## INSTRUCTIONS TO FOLLOW
From the records below, copy out exactly the lines from the one containing "Frame 33, 02:45 hr:min" to the one containing "Frame 60, 05:00 hr:min", both included. Add nothing else.

## EXERCISE MATERIALS
=-=-=
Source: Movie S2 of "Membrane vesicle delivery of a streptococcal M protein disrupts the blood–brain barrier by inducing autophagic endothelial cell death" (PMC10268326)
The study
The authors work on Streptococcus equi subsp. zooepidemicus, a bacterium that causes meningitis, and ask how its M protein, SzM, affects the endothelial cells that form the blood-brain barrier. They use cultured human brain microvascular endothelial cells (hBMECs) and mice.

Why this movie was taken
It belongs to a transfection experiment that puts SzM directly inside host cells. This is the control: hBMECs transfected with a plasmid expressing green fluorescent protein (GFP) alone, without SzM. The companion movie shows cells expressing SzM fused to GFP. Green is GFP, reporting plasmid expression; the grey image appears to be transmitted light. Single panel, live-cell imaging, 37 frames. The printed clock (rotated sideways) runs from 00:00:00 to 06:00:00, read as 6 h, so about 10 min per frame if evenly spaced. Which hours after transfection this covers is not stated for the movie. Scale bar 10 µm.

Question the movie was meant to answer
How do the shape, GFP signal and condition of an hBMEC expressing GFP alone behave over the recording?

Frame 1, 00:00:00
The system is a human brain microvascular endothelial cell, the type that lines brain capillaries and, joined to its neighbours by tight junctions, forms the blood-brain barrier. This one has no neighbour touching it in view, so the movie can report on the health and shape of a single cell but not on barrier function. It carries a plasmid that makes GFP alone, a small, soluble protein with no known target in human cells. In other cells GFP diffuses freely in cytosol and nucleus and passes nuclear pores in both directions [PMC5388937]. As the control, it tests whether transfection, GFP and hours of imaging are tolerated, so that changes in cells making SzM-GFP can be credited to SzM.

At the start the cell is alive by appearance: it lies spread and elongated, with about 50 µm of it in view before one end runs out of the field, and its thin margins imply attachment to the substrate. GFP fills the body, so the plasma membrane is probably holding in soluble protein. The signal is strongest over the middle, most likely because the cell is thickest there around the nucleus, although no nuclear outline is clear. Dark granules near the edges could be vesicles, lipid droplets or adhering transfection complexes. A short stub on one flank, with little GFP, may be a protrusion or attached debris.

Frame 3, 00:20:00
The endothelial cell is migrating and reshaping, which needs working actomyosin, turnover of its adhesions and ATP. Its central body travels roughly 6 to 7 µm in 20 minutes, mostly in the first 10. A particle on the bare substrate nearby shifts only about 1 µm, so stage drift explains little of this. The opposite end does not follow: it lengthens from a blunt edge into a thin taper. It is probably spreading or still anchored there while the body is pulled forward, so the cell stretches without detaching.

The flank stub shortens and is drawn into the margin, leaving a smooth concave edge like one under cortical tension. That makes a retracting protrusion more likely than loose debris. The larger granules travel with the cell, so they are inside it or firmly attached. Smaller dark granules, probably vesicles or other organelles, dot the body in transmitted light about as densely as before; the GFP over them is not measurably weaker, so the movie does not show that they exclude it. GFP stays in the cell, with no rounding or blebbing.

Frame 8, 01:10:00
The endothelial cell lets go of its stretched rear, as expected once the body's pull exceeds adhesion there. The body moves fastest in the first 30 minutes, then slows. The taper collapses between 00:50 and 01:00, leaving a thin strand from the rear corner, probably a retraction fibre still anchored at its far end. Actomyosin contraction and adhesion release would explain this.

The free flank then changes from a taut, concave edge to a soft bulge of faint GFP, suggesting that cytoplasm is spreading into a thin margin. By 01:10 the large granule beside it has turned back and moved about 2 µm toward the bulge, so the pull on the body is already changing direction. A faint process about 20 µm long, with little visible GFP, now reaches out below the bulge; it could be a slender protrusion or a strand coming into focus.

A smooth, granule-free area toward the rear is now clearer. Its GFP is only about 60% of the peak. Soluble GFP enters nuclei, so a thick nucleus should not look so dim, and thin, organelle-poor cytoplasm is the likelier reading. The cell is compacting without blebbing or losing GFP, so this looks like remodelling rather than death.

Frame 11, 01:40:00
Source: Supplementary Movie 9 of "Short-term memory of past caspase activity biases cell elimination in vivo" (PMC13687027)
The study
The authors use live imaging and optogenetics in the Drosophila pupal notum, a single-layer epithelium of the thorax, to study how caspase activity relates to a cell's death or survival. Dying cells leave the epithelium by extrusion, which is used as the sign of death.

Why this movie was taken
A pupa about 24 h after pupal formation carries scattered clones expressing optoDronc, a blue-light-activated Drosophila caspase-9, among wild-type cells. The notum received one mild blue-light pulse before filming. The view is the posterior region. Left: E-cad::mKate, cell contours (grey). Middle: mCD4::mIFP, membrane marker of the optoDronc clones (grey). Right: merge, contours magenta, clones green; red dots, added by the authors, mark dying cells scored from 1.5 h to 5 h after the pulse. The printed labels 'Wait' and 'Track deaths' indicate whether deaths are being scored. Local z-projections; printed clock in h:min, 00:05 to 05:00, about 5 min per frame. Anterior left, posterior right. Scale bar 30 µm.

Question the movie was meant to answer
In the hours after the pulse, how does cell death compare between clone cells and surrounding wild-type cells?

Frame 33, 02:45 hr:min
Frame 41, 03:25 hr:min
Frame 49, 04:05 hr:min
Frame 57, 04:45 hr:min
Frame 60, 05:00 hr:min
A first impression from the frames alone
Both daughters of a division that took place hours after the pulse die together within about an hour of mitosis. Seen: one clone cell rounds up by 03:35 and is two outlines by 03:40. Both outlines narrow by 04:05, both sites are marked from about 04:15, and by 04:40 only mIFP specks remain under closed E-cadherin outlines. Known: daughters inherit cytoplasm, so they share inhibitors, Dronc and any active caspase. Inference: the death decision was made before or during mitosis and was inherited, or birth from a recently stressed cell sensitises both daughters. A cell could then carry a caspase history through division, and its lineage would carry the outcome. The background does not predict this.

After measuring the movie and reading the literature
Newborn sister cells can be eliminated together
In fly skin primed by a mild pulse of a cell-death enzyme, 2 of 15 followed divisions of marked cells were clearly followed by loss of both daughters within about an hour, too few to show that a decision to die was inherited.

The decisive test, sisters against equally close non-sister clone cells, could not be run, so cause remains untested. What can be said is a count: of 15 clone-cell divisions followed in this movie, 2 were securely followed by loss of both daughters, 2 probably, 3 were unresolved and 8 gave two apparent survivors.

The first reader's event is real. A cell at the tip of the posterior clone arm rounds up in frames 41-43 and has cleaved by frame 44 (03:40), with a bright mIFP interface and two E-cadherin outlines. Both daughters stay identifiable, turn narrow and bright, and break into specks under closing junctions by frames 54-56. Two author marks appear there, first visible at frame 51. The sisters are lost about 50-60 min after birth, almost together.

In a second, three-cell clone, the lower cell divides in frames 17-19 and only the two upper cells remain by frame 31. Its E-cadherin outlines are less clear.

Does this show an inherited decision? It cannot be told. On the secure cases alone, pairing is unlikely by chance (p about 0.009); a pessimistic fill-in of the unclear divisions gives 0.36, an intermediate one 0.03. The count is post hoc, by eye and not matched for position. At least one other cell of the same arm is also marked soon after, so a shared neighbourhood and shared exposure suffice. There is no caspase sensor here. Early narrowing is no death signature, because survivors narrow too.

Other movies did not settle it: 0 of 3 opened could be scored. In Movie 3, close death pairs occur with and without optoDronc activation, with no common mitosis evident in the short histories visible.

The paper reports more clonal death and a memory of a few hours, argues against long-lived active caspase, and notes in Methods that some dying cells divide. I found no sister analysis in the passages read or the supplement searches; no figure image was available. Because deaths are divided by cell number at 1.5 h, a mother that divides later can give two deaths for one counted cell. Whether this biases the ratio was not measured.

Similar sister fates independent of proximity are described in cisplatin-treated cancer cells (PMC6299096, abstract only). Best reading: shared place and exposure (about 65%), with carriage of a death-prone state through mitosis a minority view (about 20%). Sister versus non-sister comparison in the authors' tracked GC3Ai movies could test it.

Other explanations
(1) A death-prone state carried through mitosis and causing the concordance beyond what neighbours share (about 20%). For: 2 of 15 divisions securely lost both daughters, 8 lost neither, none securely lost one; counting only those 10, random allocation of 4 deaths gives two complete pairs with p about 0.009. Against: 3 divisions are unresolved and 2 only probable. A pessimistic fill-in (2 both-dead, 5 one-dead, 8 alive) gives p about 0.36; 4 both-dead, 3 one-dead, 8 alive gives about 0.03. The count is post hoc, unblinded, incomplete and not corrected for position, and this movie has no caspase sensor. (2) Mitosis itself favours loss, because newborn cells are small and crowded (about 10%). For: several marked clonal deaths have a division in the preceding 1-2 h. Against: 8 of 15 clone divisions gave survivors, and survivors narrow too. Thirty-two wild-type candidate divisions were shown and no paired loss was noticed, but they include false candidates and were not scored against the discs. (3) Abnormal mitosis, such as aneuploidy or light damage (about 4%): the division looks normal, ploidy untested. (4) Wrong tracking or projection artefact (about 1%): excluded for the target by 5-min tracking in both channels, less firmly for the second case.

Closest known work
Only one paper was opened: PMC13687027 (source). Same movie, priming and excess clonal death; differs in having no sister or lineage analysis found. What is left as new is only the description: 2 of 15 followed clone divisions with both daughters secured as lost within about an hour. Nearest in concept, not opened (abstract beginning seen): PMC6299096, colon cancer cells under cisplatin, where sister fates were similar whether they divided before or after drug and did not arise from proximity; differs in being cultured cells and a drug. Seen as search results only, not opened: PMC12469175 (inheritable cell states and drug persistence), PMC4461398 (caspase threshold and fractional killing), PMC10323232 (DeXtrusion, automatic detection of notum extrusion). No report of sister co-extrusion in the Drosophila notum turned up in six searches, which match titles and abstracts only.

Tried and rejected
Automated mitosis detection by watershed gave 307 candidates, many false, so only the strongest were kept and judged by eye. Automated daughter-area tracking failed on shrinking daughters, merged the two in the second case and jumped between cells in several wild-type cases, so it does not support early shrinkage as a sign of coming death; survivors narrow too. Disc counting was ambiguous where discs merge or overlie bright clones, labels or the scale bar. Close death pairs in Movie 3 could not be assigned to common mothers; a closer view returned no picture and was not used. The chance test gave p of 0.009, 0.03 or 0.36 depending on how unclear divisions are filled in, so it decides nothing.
=-=-=
## SOLUTION TO THIS PROBLEM
Frame 33, 02:45 hr:min
Frame 41, 03:25 hr:min
Frame 49, 04:05 hr:min
Frame 57, 04:45 hr:min
Frame 60, 05:00 hr:min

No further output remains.